The latest PropTrack Home Price Index revealed that home prices in Brisbane have increased by nearly 14 percent over the past twelve months.

“Brisbane has experienced remarkable growth over the past few years, successfully avoiding the interest rate-induced price declines seen in other areas,” said PropTrack senior analyst Karen Dellow.

“In fact, Brisbane has even surpassed Melbourne, becoming the second most expensive city in Australia due to this growth.”

“Double-digit growth in purchase inquiries has led to competitive market conditions in Brisbane, resulting in prices reaching unprecedented heights.”

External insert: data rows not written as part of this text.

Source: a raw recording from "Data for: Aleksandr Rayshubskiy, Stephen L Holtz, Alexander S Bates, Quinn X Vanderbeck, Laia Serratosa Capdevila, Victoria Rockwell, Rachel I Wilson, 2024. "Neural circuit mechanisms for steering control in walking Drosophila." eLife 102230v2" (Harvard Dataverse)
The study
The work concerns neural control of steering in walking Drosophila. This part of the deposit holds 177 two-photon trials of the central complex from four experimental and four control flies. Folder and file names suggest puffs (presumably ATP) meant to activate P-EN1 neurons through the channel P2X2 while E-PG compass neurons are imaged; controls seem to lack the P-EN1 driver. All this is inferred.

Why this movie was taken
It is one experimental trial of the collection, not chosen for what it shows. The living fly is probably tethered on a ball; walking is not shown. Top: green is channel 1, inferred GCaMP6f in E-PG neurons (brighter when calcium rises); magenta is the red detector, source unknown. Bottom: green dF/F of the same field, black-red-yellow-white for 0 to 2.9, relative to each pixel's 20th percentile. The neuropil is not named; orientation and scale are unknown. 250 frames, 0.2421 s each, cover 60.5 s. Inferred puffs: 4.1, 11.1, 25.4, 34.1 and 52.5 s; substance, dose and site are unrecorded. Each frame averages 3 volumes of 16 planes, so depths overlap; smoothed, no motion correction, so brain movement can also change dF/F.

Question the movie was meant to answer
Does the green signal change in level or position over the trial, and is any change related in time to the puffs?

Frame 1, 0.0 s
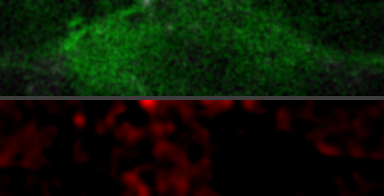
The tissue is probably central-complex neuropil, where E-PG compass neurons report calcium through GCaMP6f. In other studies, E-PG arbors tile the ring-shaped ellipsoid body and project to the protocerebral bridge. Recurrent excitation and broad inhibition confine their activity to one bump in the ring, which tracks the fly's heading and appears as paired peaks in the bridge. P-EN1 neurons carry heading and turning signals from the bridge back to the ellipsoid body with an angular offset, so extra drive to them can push the bump round. If the inferred design is right, ATP puffs will open P2X2 channels in P-EN1 cells, and E-PG neurons will show whether the compass is displaced and then recovers.

Before the first inferred puff at 4.1 s, the E-PG population is near its low baseline. GCaMP marks a broad, arched neuropil, brighter on one flank, but this may reflect arbor density, expression or depth as much as calcium. The dF/F is weak and patchy, mostly in the middle of the neuropil, while much of the dimmer flank is near or below its own baseline. Faint patches also lie outside the arch, so noise contributes, and no compact bump can be assigned. One frame cannot reveal a heading.

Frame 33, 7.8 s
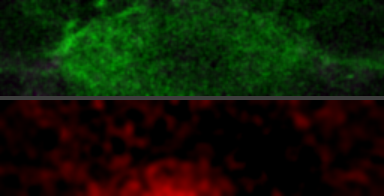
E-PG activity probably jumps along the ring to a neighbouring sector just after the first inferred puff and then returns, as a briefly displaced bump would. Before the puff, mid-arch cells at the border of the field hold a weak GCaMP dF/F of about 0.2 to 0.3, so a faint bump may already sit there. By 4.4 s, about 0.3 s after the 4.1 s puff, the border end of the dimmer flank rises from baseline to about 0.5; at 4.6 s it averages about 0.7 and outweighs the mid-arch. It falls to about 0.2 by 5.1 s. After a weaker flicker near 5.6 to 5.8 s this border sector returns to baseline, while mid-arch cells strengthen to about 0.7 at 6.8 s and are still active at 7.8 s.

P2X2 current in P-EN1 cells could excite the border E-PG neurons, and recurrent excitation with broad ring inhibition could let the original sector win again once that drive ends. From one pairing, a spontaneous turn out and back remains possible, and part of the bump may lie outside the field. The thin process bordering the brighter flank is raised early and fades as the brain settles into place, so that change is probably movement.

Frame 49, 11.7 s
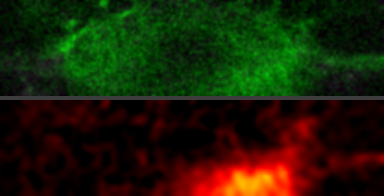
E-PG neurons at the border end of the formerly dim flank fire again, about twice as strongly, just after the second inferred puff. The mid-arch focus had mostly faded by 8.5 s, leaving weak, changing patches there and at the border. At 10.9 s the flank is still near baseline; by 11.4 s, about 0.3 s after the 11.1 s puff, border GCaMP dF/F averages about 1, and by 11.7 s about 1.5 with peaks near 2. A weaker rise runs up the flank and along the process leaving it.

The opposite flank does not rise and its outline stays in place, so lateral brain movement is an unlikely cause. P2X2 channels open within milliseconds, so a rise beginning this soon fits P-EN1 cells exciting E-PG neurons, with ring inhibition probably restricting the response. Whether an existing weak bump jumped here, a new one formed, or one entered from outside the field cannot be told. The same sector rose with the same delay after the 4.1 s puff, so the puffs probably engage a fixed set of P-EN1 cells. A turn coinciding with both puffs is less likely but not excluded. Why this response is larger is unknown, since dose and walking are not recorded.

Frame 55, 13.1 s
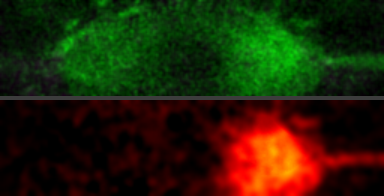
E-PG activity does not simply decay after the puff response: it dips, recovers and shifts along the same flank, as a moving compass bump would. The first surge falls by nearly half, from about 1.5 at the border to about 0.9 by 12.1 s, so the sector quietens without falling silent. GCaMP dF/F rises again from 12.4 s, still strongest near the border at 12.6 s. By 13.1 s it is centred higher on the flank and farther out, while the border sector has dimmed relative to it and the opposite flank stays near baseline.

The advance through adjoining arbors suits P-EN1 drive handing excitation to neighbouring E-PG cells, with broad inhibition keeping the rest quiet. No new puff accompanies the recovery, so lingering ATP, recurrent excitation or a turn by the fly could each sustain it. The dip may be a real lull or the bump briefly leaving the imaged region. The process leaving this flank brightens with it, probably because it carries neurites of the active cells.

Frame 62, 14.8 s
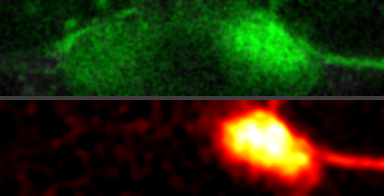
E-PG activity consolidates into a single strong, sharply bounded bump as it climbs the flank. Between 13.1 and 13.6 s, GCaMP dF/F intensifies in the flank's middle and the border sector starts to fade. The level then roughly holds until 14.3 s, before stepping up to near the top of the scale by 14.6 s. By 14.8 s the peak lies higher and nearer the arch's crown, while the border sector is much dimmer and the opposite flank remains near baseline.

Gain at the leading side with loss behind supports a travelling bump. Recurrent excitation probably amplifies the favoured E-PG cells while ring inhibition silences those left behind. The process leaving the flank and a short strand above it brighten too, probably carrying calcium signals in neurites of active cells; the former also shifts slightly, so minor brain movement may contribute.

Activity is still growing 3.7 s after the puff, beyond GCaMP decay. Network self-excitation, lingering ATP or a turn could sustain it.

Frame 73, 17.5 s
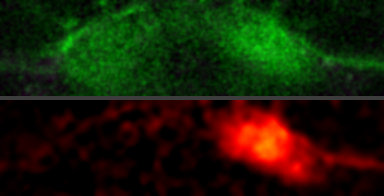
The E-PG bump stops travelling, peaks and then weakens in place, so the compass changes its level of activity more than its position. GCaMP dF/F reaches the top of the scale by 15.3 s, 4.2 s after the puff, and spreads slightly toward the crown. It stays near that level until 16.0 s, though clipping hides the exact peak. It drops quickly by 16.5 s, then declines to about 1.3 to 1.5 by 17.5 s, still in the same flank. The process leaving the flank dims in parallel, as expected if it carries neurites of these cells.

Excitation is probably being withdrawn from the active E-PG cells without another sector winning: the opposite flank stays near baseline, although a competitor could lie outside the field. Fading P-EN1 drive as ATP clears would fit. So would slower walking or turning, because in other studies bump amplitude falls when flies are less active. The remaining signal is probably reduced firing plus GCaMP decay.

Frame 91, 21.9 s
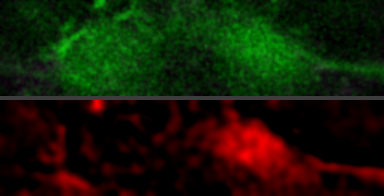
The E-PG bump holds its sector but loses strength unevenly, so the compass appears to stay put while its drive wanes. GCaMP dF/F first rebounds to nearly 2 at 18.2 s, drops by 19.0 s, fluctuates around 1.2 to 1.4, and reaches about 1 by 21.9 s, 10.8 s after the puff. The rebound cannot be indicator decay; these cells probably fired again. Recurrent excitation could sustain the bump as any ATP drive fades, while ring inhibition keeps rivals quiet. Changing walking or turning could also set its amplitude.

At 19.7 and 21.9 s, the whole outline shifts slightly toward the field's lower border, and patches flare along the edges of the opposite flank. That is probably brain movement, not a rival bump, and it may contribute to the bump's hollow centre at 19.7 s. The process leaving the active flank shifts too and brightens as the bump weakens, so I trust its dF/F less as a sign of activity than earlier notes did.

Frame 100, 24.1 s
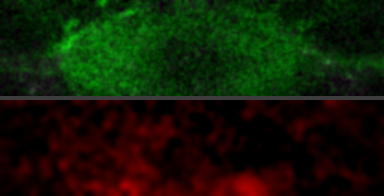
The E-PG bump leaves its long-held sector without a new puff, first shifting down the flank to the border end rather than simply switching off. It brightens briefly at 23.1 s, when mid-flank GCaMP dF/F rises from about 0.85 to 1.25. The brain makes its largest sudden shift at that moment; the rise remains when the sideways shift is allowed for, but a depth change could contribute. Mid-flank activity then falls to about 0.5 by 23.6 s and to baseline by 24.1 s. Meanwhile the border sector, almost silent before, holds about 0.4 to 0.6 from 23.1 to 24.1 s, and the mid-arch and the border end of the opposite flank rise to about 0.25 and 0.4.

E-PG firing in the old sector must therefore stop quickly while other cells take over, which is what ring inhibition should do when a bump moves. At 24.1 s two weak foci are present, one at the border of the old flank and a broader one in the opposite flank, so the bump may be splitting or handing over as well as sliding. A turn by the fly is a likely cause, or the bump may have lost its recurrent support. Its main part may lie outside the field. The last puff was 13 s earlier, and the 25.4 s puff cannot be the cause.

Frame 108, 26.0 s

“Furthermore, higher interest rates have decreased borrowing power, and with prices continuing to rise, affordability constraints are pushing buyers towards units.”

This trend is evident across Australia’s capital cities, as many individuals seek more affordable housing options in light of rising costs.

Even purchasing a block of land has become significantly more expensive, contributing to the overall affordability crisis faced by buyers.

New research from Oliver Hume indicates that the average price of a block of land in southeast Queensland is now $380,640.

This price has increased by 11 percent over the three months leading up to the end of June.

Additionally, it rose by 14.3 percent over the twelve months ending in June, reflecting a significant upward trend.

The average price of land increased by nearly $38,000 during the most recent quarter, highlighting rapid growth in the market.

Julian Coppini, the chief executive officer of Oliver Hume, stated that prices across southeast Queensland have steadily climbed in recent years.

He also noted that prices are expected to continue rising as the population increases in the region.

“The southeast Queensland market is among the strongest in the country, and we do not anticipate any changes soon,” he added.

The latest ANZ Housing Affordability Report reveals that the gap between Melbourne and Brisbane’s median home prices has widened considerably.

Now, Brisbane is becoming much less affordable compared to Melbourne, affecting potential buyers’ decisions in both cities.

ANZ economist Madeline Dunk mentioned that Melbourne is gaining an affordability advantage over other capital cities, offering a silver lining for buyers.

In March 2020, the median home price difference between Melbourne and Brisbane was 36.6 percent, but it has shifted significantly.

As of August 2024, the median home price in Melbourne is now 11.3 percent lower than in Brisbane.

“Melbourne residents who once considered moving to Brisbane for better affordability and warm weather may now reconsider their options,” Ms. Dunk said.

These changing dynamics could slow interstate migration from Victoria and attract more people back to Melbourne, potentially leading to price increases.